[Aim of the task]:
In the entries that follow, how many lines contain "What"? Please reply with only the number.

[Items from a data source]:

......

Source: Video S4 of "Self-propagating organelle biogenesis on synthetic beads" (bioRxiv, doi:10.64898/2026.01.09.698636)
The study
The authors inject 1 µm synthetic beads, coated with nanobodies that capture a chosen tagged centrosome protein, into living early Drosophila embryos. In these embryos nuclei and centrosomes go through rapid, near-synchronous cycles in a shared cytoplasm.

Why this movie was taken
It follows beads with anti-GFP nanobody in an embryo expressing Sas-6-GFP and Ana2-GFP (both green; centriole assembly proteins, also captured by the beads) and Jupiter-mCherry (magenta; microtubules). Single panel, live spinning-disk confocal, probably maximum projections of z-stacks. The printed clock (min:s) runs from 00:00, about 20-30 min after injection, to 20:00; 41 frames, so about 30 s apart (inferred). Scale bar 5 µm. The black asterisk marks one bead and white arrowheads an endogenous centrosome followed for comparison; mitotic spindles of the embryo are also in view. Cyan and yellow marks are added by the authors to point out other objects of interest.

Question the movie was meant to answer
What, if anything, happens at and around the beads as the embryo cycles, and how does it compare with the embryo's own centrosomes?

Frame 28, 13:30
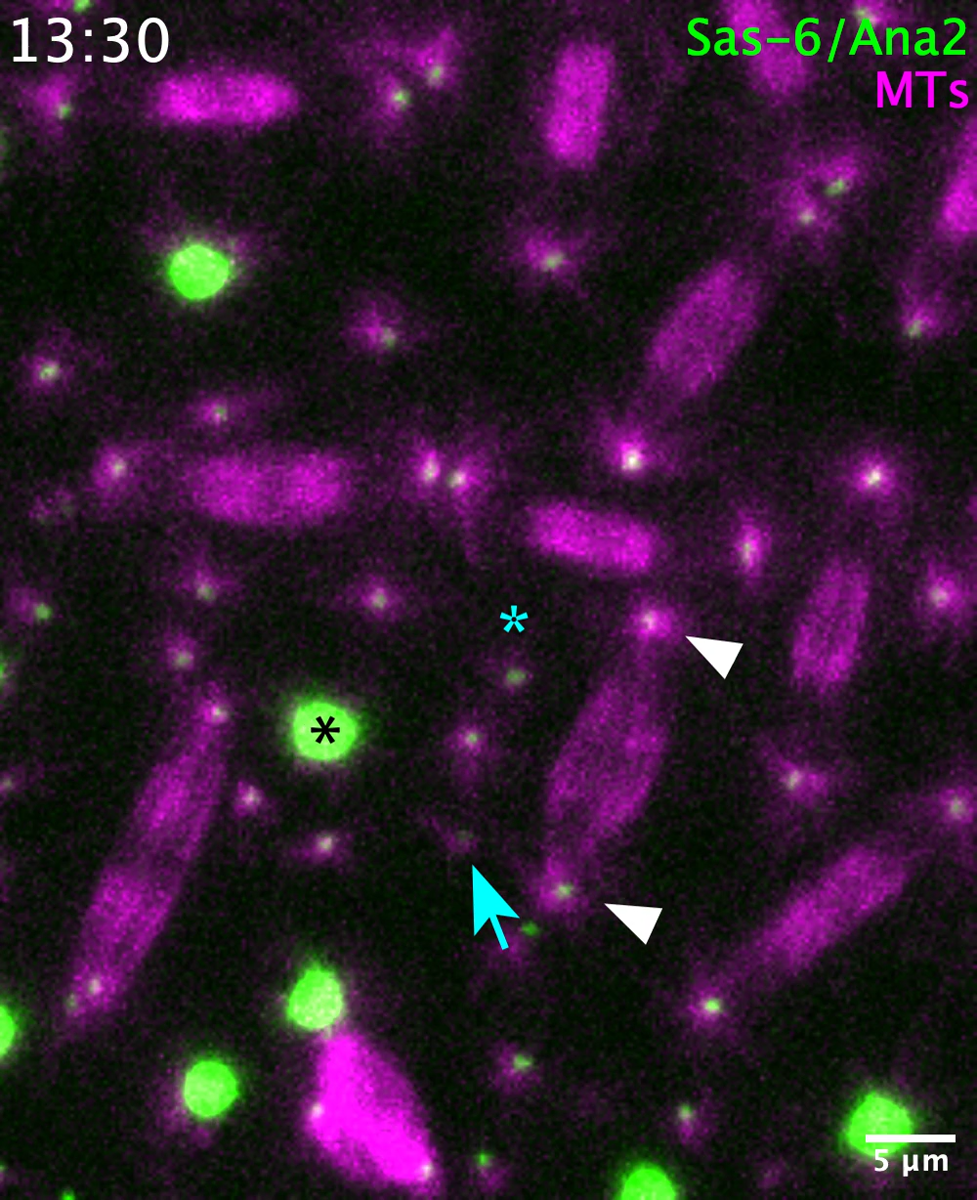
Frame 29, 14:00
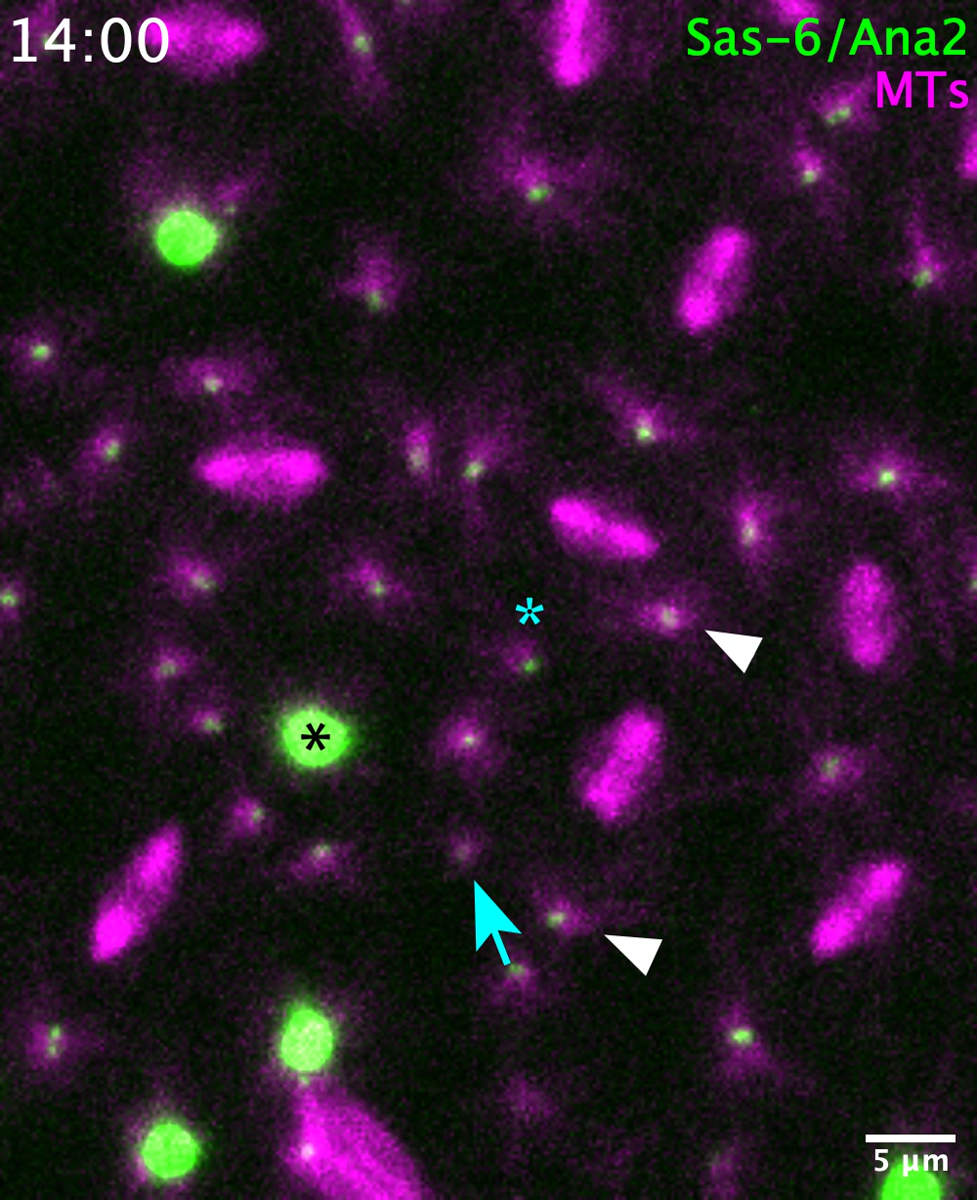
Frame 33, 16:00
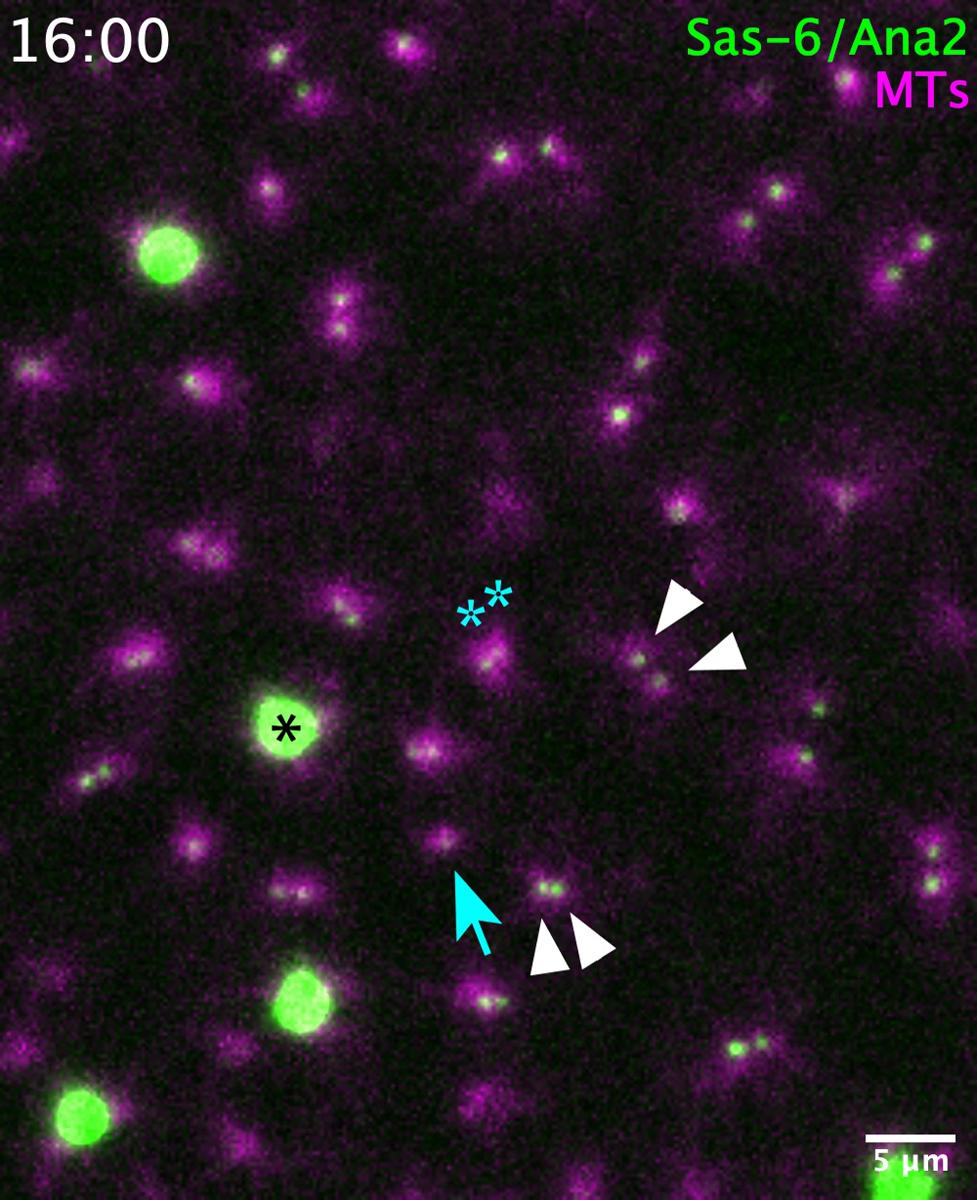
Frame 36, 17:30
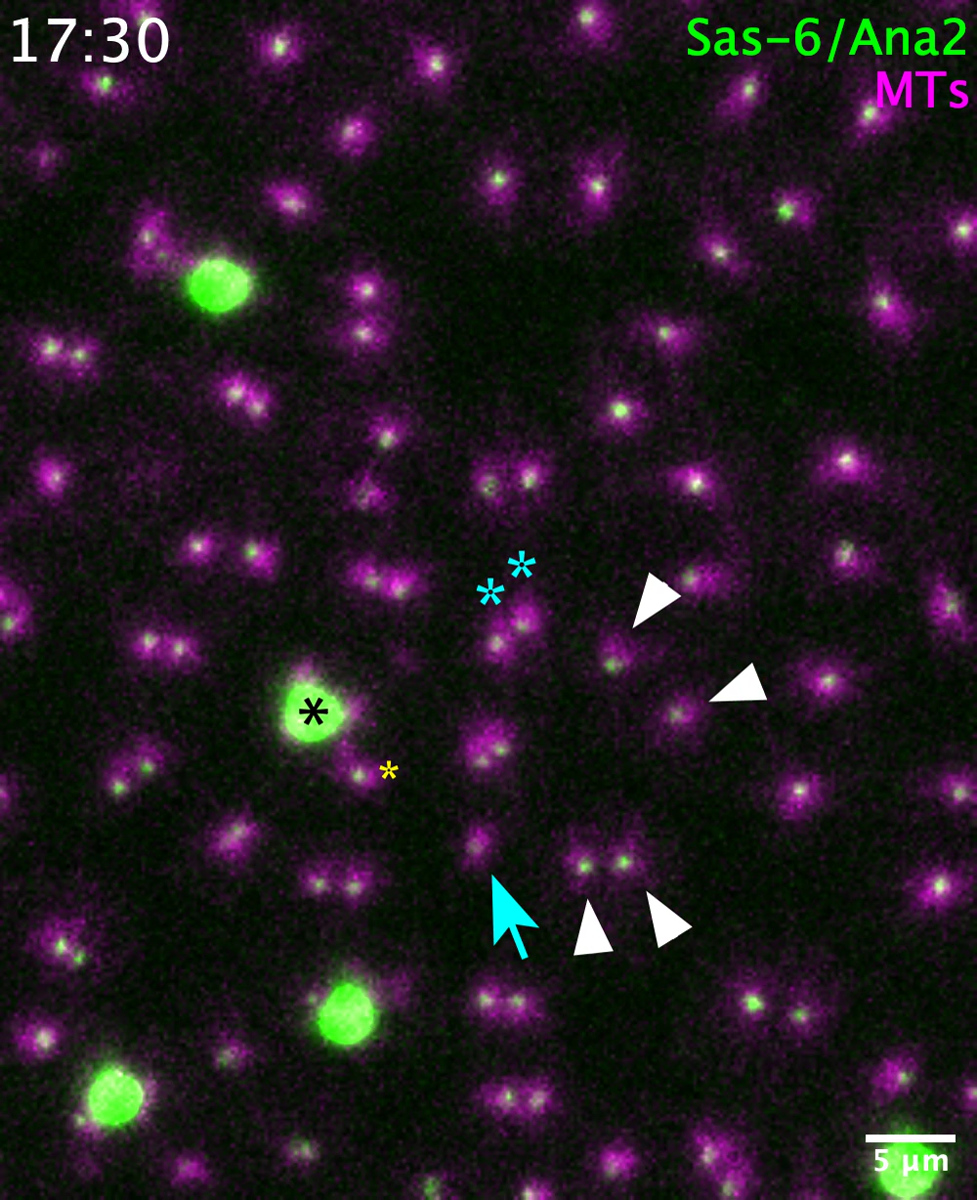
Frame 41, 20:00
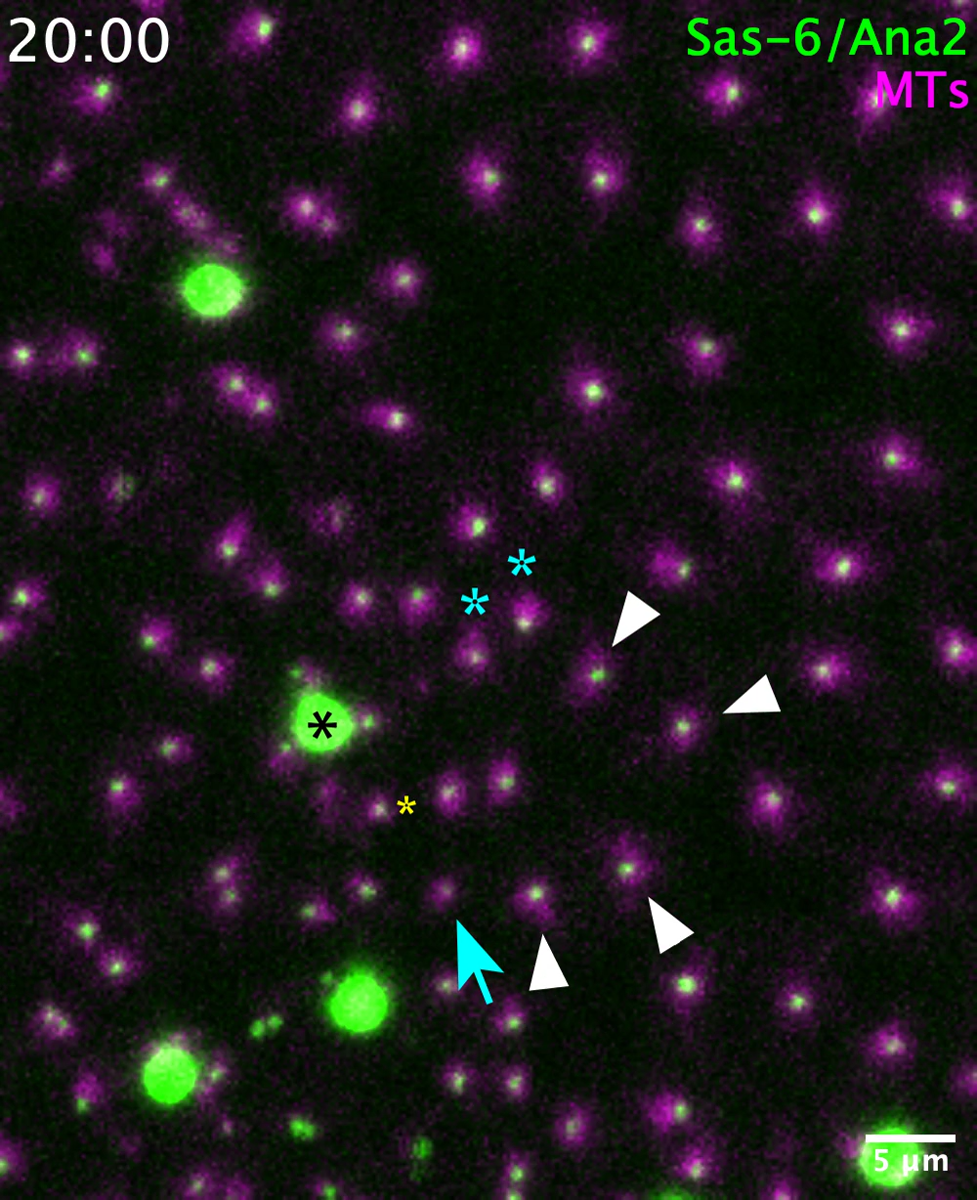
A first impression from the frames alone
Sas-6/Ana2 particles brighten, double and shed microtubules next to the site of the abnormal spindle. Seen: one focus has a dot with Jupiter at 17:00-17:30. At 18:00 the dot is brighter and the Jupiter sits to one side. By 18:30 Jupiter is almost gone, and by 20:00 there are two bright dots. At least one more such particle appears just below the lower bead. Organisers elsewhere keep Jupiter through the same minutes, so this is not a cell-cycle effect across the whole field. Established: in fly syncytial embryos, faulty or damaged mitoses can trigger Chk2-dependent centrosome inactivation and nuclear fallout. Inference: these could be centrosomes or bead-derived organisers switched off locally after the faulty mitosis, with cartwheel protein uncoupled from pericentriolar material. They are bright and doubling while microtubule-poor, which is unusual. A change of focal depth or newly shed coat aggregates could also explain it.

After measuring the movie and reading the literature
Failed three-poled spindles leave microtubule-poor centrosomes
In four of four movies long enough to follow it, about two to four minutes after a three-poled spindle collapsed in a bead-injected fly embryo, particles at the site had lost most of their microtubule signal while keeping centriole proteins, and organisers elsewhere stayed active.

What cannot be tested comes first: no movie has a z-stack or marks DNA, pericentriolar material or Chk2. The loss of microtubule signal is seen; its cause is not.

......

[Written answer]:
2